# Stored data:
• • • • • • •

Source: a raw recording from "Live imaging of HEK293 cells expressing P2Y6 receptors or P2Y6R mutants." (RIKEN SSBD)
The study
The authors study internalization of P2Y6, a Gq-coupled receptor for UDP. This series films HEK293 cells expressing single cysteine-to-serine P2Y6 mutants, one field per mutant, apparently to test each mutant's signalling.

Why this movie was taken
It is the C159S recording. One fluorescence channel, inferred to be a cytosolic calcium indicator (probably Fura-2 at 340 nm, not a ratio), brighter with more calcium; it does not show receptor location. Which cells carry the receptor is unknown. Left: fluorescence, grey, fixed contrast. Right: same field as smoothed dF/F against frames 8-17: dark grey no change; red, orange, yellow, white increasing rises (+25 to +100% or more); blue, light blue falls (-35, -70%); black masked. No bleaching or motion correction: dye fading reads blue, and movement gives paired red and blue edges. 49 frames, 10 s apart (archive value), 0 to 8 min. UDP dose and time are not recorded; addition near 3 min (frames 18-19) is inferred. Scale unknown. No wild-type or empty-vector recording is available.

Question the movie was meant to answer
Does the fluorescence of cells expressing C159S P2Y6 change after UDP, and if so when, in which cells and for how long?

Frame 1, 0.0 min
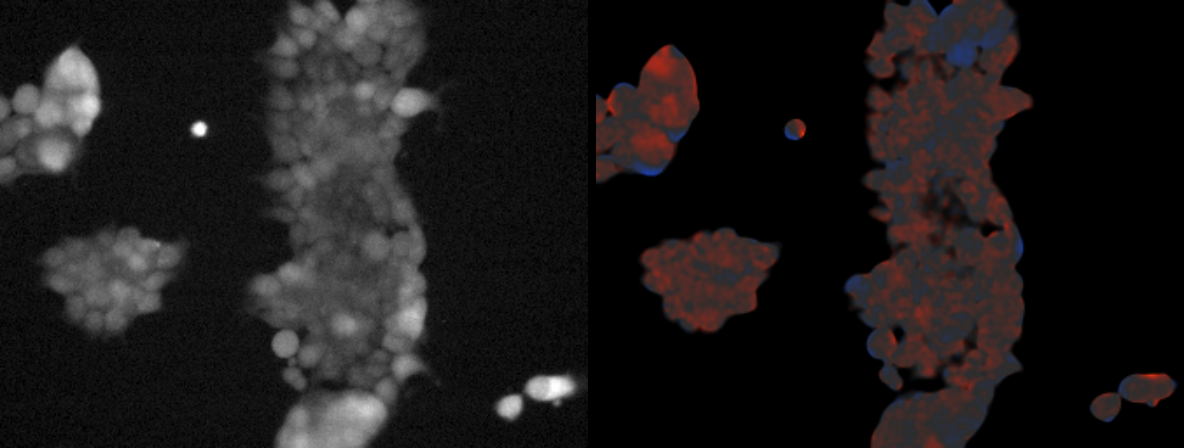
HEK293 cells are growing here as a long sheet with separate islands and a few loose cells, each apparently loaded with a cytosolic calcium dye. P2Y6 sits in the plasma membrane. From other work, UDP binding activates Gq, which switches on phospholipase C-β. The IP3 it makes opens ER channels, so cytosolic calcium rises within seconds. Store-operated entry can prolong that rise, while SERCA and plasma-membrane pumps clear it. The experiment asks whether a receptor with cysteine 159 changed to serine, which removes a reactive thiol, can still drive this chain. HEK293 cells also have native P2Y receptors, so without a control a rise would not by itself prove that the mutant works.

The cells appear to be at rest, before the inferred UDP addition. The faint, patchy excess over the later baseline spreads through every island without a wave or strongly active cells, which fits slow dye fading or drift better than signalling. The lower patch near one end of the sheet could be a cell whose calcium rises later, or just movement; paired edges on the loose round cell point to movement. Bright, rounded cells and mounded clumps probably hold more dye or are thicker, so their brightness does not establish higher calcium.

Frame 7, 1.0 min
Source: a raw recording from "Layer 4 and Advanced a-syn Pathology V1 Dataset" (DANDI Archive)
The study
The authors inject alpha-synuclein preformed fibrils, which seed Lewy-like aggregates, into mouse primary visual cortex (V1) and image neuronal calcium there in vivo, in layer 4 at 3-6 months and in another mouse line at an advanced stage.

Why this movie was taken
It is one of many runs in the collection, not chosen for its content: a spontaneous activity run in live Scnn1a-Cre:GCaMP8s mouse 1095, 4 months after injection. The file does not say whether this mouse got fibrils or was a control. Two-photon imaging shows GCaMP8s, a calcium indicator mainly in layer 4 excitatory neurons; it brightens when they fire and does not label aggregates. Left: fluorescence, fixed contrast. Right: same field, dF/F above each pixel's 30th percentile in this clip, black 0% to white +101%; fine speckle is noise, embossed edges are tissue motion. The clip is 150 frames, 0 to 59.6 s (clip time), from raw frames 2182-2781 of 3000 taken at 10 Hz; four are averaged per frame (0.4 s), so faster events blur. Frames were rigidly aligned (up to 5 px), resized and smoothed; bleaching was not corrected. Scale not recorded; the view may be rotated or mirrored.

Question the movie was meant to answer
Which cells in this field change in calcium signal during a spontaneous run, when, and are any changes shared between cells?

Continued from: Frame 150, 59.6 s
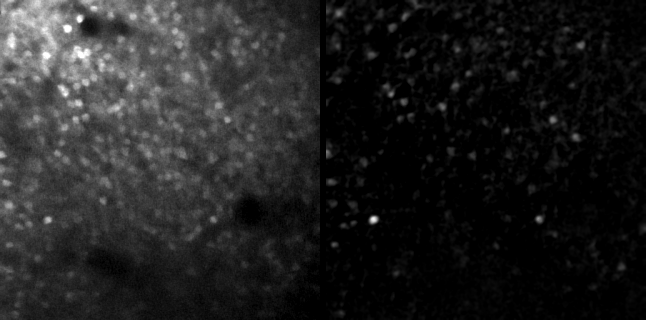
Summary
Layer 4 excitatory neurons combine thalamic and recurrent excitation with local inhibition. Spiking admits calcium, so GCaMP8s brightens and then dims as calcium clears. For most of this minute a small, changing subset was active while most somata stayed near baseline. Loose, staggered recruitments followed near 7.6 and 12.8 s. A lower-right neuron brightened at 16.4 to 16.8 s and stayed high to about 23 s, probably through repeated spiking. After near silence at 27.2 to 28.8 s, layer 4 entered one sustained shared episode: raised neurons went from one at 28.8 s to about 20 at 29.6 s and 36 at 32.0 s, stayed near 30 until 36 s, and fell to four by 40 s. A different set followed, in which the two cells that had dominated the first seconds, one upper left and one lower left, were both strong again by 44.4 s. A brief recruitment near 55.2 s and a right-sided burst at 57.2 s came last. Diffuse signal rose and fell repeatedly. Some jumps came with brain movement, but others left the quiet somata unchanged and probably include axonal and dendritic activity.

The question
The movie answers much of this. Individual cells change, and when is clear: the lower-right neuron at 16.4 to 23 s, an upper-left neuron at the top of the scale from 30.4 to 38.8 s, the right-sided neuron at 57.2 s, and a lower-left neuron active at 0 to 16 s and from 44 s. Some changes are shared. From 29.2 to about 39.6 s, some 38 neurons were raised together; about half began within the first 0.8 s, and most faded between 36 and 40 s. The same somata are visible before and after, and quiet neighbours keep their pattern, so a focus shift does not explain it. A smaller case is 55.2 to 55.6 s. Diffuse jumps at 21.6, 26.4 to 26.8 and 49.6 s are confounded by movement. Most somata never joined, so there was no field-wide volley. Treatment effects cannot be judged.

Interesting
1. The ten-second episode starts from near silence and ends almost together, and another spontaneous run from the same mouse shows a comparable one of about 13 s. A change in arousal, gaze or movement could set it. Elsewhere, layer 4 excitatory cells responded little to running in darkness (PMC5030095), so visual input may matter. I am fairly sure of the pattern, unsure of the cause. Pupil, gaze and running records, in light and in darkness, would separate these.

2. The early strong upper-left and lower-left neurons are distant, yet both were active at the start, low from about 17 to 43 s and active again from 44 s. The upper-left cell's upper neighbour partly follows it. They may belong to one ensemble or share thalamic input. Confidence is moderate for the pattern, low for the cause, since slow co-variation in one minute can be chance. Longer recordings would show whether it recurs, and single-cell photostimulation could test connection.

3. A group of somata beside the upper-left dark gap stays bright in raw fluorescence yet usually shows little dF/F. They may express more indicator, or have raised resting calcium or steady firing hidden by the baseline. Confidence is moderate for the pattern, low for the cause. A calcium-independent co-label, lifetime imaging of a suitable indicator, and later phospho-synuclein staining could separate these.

• • • • • • •

# What you are asked to do:
Please show all lines from the entries that contain the word "Source".

# Exercise solution:
Source: a raw recording from "Live imaging of HEK293 cells expressing P2Y6 receptors or P2Y6R mutants." (RIKEN SSBD)
Source: a raw recording from "Layer 4 and Advanced a-syn Pathology V1 Dataset" (DANDI Archive)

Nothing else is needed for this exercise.